Horse by Geraldine Brooks

The Australian author Geraldine Brooks is known for her sweeping historical novels. A meticulous researcher, she infuses her characters, settings, and plots with a wealth of detail and insight. She typically picks subject matter that has yet to be explored by other novelists, which makes her work interesting and enlightening too.

Brooks' most recent novel, Horse, (2022) is set primarily in the antebellum South, where, for a wealthy white man, a well-bred horse could serve as a testament to his affluence and prestige, the book revolves around the most important national past-time of that era, horse racing, and one special thoroughbred in particular, Lexington, who actually existed, and is still known for being the greatest stud sire in horse-racing history. 

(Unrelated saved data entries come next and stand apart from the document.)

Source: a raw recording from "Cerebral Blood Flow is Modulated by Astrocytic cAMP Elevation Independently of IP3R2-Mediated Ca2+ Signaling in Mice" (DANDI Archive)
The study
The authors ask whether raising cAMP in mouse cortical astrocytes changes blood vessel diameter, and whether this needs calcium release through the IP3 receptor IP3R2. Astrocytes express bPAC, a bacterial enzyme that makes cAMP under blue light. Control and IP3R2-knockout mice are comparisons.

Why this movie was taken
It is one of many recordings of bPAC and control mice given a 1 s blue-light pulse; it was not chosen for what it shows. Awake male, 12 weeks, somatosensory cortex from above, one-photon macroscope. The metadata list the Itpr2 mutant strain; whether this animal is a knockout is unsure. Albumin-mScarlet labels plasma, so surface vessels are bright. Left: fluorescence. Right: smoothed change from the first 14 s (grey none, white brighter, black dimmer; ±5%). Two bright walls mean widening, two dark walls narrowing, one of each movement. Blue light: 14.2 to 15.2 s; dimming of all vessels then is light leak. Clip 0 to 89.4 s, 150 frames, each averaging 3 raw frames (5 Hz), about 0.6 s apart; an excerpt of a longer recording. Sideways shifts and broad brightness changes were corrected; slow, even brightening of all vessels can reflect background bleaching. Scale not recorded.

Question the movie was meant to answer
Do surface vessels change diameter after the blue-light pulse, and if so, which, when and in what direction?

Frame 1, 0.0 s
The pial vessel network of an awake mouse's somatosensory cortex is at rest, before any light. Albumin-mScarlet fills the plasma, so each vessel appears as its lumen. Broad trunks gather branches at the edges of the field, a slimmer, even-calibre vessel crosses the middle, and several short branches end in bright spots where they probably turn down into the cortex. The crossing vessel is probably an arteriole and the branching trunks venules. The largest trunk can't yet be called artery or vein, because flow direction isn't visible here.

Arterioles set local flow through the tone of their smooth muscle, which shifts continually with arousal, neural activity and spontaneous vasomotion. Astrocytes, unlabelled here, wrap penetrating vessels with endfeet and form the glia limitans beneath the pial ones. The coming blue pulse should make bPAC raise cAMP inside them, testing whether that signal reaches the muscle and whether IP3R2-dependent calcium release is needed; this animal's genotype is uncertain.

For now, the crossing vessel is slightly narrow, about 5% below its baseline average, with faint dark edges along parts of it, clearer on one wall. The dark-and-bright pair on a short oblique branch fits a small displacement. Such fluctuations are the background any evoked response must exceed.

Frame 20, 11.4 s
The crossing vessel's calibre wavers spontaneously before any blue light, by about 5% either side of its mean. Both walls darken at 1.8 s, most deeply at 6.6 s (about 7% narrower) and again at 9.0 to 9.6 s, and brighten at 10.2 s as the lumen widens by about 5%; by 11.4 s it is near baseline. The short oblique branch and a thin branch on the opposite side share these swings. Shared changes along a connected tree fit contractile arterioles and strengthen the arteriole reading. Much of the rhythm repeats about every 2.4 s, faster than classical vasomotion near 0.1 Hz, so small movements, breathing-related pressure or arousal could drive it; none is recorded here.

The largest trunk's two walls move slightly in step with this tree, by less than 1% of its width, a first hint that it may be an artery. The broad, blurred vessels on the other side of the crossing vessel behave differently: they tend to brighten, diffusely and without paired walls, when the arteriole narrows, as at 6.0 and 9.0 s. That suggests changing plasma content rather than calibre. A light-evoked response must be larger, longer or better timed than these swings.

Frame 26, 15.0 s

More importantly for me, however, this novel highlights the previously unacknowledged and significant roles played by enslaved black groomsmen and trainers. Brooks sheds light on what their experiences may have been like through the characters of Harry Lewis and his sensitive son, Jarret, who forms a deep bond of compassion and trust from birth to death with Lexington, even as the complicated arc of his own life plays out. 

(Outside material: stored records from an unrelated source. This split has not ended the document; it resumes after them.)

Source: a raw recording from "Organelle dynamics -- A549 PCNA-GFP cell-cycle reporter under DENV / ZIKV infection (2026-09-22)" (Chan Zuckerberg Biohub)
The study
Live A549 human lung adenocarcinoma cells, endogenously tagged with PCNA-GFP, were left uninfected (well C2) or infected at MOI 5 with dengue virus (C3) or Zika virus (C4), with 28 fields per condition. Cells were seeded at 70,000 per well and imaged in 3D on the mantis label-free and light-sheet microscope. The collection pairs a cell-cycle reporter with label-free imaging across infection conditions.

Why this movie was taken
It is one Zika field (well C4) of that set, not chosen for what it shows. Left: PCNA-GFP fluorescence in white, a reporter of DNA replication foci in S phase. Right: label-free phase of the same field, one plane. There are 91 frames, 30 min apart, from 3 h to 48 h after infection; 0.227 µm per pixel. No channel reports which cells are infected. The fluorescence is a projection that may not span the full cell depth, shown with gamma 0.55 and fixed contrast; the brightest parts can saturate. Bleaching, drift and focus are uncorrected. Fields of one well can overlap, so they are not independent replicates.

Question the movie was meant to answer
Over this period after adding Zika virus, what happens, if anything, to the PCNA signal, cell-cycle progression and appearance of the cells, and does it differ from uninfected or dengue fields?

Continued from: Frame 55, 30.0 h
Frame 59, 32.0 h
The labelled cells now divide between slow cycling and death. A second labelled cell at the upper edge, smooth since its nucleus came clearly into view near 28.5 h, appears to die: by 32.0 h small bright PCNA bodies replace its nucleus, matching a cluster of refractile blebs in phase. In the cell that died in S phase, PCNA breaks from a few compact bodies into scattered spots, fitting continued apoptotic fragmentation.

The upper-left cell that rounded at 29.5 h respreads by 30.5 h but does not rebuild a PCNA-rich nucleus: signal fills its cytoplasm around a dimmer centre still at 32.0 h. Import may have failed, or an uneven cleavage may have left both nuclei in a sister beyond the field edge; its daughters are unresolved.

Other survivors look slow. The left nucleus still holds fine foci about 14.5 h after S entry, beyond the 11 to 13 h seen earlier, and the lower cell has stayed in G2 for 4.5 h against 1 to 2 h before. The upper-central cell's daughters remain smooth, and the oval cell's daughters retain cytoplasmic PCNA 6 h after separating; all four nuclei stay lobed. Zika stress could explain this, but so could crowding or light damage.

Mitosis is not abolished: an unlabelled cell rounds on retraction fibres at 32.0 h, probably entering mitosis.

Two other stories are set in parallel to this main thread, one in the recent twenty-first century, which involves a Nigerian-American art historian who rescues a discarded painting of a horse that fires his interest in equine art, and an Aussie osteologist, Jess, who is simultaneously articulating Lexington's skeleton at the Smithsonian. In addition, Brooks takes us to New York and the art world of the 1950s, where the same painting holds a place of importance in the life of the first female art curator of that era.

How all these characters and threads interweave and inform each other is something you'll have to read Horse to discover. I encourage you to do so, particularly if you want to see issues of racism and discrimination explored in an unusual, enlightening, and memorable way.